Exercise directions: Using the data that follows, give the number of lines in which the word "movie" occurs. Write only the number.

Collected data entries
+ + + + + + +
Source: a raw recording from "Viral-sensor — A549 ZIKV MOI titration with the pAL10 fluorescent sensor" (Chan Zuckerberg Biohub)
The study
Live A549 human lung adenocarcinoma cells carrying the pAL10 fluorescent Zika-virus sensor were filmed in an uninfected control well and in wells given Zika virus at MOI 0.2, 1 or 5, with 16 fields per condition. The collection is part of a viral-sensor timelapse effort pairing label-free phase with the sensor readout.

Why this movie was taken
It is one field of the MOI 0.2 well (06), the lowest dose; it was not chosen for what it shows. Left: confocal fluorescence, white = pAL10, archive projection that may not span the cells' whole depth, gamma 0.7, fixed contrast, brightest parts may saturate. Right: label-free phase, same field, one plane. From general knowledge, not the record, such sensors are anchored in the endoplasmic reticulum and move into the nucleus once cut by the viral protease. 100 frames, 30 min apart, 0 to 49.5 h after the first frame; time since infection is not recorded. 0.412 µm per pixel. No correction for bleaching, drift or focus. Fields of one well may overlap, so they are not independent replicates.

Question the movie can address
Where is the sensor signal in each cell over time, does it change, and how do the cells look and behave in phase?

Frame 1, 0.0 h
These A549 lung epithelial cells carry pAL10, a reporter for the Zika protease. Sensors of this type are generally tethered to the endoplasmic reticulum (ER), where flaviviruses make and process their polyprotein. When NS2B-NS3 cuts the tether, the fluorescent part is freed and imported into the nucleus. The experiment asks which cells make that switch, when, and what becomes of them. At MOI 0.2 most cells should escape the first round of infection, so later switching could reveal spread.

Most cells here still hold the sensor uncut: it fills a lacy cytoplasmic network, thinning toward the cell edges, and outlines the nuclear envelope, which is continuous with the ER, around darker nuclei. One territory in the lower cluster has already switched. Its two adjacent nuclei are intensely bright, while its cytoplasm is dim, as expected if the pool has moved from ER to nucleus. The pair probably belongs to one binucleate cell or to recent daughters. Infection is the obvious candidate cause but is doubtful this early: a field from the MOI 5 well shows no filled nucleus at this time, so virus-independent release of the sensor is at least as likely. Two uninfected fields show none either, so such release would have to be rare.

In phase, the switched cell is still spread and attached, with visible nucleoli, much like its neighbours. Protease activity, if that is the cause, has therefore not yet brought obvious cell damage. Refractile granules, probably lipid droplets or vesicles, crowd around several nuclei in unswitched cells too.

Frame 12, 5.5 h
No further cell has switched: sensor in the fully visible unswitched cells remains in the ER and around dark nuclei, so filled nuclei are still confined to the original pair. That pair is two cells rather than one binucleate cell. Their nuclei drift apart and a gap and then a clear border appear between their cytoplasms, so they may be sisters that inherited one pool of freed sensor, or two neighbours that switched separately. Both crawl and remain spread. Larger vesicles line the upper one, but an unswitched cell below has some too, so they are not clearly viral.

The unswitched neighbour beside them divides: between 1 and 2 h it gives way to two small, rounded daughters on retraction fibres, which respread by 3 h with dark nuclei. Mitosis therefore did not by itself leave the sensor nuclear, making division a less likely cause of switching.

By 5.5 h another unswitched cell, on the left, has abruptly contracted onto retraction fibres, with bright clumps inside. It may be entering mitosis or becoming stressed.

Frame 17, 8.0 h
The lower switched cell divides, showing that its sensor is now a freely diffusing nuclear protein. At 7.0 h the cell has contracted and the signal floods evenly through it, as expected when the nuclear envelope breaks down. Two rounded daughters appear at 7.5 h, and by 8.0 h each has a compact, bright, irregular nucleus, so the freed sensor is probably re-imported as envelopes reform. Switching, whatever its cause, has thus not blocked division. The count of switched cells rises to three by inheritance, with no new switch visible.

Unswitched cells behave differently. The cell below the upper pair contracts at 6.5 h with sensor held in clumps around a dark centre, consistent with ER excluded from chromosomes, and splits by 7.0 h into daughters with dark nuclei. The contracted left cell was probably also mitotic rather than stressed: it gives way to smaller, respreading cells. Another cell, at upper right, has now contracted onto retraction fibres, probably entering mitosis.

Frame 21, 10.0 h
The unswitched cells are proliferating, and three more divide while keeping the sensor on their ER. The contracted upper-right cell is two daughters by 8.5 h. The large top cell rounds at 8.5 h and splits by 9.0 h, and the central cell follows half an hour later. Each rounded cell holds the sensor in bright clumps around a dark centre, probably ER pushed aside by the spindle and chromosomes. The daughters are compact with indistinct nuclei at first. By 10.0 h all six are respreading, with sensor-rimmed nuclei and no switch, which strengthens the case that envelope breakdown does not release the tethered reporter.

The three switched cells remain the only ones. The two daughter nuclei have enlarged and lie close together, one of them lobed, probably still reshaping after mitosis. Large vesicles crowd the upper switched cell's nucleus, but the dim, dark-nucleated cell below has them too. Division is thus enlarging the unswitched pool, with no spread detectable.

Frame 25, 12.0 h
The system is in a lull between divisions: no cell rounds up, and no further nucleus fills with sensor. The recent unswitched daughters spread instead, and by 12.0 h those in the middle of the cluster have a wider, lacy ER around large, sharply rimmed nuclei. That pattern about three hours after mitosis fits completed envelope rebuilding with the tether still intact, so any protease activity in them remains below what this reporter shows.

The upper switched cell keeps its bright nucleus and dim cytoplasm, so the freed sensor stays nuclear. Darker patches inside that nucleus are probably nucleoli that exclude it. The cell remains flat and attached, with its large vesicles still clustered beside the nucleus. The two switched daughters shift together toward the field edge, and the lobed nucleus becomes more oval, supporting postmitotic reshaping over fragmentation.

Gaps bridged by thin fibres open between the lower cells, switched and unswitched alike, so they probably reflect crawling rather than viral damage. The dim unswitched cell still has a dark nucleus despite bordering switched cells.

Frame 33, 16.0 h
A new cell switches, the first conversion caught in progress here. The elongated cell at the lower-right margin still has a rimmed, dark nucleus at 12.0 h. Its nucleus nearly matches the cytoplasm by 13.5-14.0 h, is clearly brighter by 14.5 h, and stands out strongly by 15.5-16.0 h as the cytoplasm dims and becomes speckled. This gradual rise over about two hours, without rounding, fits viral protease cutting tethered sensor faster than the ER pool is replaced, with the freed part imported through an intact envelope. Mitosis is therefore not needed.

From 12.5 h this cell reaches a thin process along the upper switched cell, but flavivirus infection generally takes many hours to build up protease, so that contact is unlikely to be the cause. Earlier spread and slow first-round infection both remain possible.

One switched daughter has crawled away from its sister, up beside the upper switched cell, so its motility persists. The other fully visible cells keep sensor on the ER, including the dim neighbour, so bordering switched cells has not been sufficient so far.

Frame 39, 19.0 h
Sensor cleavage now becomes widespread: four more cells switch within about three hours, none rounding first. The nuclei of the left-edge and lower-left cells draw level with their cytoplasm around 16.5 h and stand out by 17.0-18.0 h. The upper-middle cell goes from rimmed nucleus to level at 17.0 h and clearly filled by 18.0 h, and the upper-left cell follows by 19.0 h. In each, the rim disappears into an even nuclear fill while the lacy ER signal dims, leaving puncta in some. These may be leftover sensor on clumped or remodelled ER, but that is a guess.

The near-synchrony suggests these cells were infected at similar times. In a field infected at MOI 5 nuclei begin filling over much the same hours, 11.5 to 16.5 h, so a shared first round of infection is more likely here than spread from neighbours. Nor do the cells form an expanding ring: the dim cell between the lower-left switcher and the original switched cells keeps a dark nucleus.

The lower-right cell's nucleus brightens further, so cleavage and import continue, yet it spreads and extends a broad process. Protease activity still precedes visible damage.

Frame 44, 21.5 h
+ + + + + + +
Answer for the task: 2